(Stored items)
Start of Block

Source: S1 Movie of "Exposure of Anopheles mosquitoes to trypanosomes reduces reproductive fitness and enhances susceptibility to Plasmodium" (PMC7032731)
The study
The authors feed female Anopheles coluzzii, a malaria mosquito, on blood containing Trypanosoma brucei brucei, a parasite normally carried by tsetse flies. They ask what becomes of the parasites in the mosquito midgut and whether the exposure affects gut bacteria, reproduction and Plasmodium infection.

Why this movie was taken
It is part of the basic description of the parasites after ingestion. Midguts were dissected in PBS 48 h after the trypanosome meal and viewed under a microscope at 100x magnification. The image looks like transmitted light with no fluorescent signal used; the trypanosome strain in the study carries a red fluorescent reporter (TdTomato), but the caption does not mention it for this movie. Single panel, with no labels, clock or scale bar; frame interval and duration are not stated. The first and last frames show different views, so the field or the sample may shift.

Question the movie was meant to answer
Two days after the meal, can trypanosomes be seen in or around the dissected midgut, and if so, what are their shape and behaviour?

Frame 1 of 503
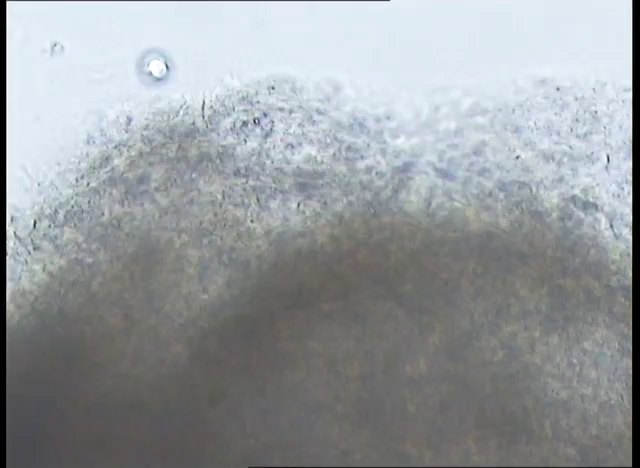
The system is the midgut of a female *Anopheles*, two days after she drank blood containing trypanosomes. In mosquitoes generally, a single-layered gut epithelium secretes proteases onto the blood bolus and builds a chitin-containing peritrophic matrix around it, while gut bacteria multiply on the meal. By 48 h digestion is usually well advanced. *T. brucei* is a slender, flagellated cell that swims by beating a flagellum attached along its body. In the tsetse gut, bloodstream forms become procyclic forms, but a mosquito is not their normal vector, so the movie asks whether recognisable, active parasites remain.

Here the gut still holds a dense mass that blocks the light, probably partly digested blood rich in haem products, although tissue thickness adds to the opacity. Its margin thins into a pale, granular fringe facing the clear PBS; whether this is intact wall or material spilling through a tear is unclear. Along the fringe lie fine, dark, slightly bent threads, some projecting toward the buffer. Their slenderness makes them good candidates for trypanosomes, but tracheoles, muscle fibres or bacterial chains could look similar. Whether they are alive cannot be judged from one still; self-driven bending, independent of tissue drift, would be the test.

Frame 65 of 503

End of Block

TASK PROMPT: Print all the entries again exactly as written, but without the pictures.

EXERCISE RESPONSE:
Source: S1 Movie of "Exposure of Anopheles mosquitoes to trypanosomes reduces reproductive fitness and enhances susceptibility to Plasmodium" (PMC7032731)
The study
The authors feed female Anopheles coluzzii, a malaria mosquito, on blood containing Trypanosoma brucei brucei, a parasite normally carried by tsetse flies. They ask what becomes of the parasites in the mosquito midgut and whether the exposure affects gut bacteria, reproduction and Plasmodium infection.

Why this movie was taken
It is part of the basic description of the parasites after ingestion. Midguts were dissected in PBS 48 h after the trypanosome meal and viewed under a microscope at 100x magnification. The image looks like transmitted light with no fluorescent signal used; the trypanosome strain in the study carries a red fluorescent reporter (TdTomato), but the caption does not mention it for this movie. Single panel, with no labels, clock or scale bar; frame interval and duration are not stated. The first and last frames show different views, so the field or the sample may shift.

Question the movie was meant to answer
Two days after the meal, can trypanosomes be seen in or around the dissected midgut, and if so, what are their shape and behaviour?

Frame 1 of 503
The system is the midgut of a female *Anopheles*, two days after she drank blood containing trypanosomes. In mosquitoes generally, a single-layered gut epithelium secretes proteases onto the blood bolus and builds a chitin-containing peritrophic matrix around it, while gut bacteria multiply on the meal. By 48 h digestion is usually well advanced. *T. brucei* is a slender, flagellated cell that swims by beating a flagellum attached along its body. In the tsetse gut, bloodstream forms become procyclic forms, but a mosquito is not their normal vector, so the movie asks whether recognisable, active parasites remain.

Here the gut still holds a dense mass that blocks the light, probably partly digested blood rich in haem products, although tissue thickness adds to the opacity. Its margin thins into a pale, granular fringe facing the clear PBS; whether this is intact wall or material spilling through a tear is unclear. Along the fringe lie fine, dark, slightly bent threads, some projecting toward the buffer. Their slenderness makes them good candidates for trypanosomes, but tracheoles, muscle fibres or bacterial chains could look similar. Whether they are alive cannot be judged from one still; self-driven bending, independent of tissue drift, would be the test.

Frame 65 of 503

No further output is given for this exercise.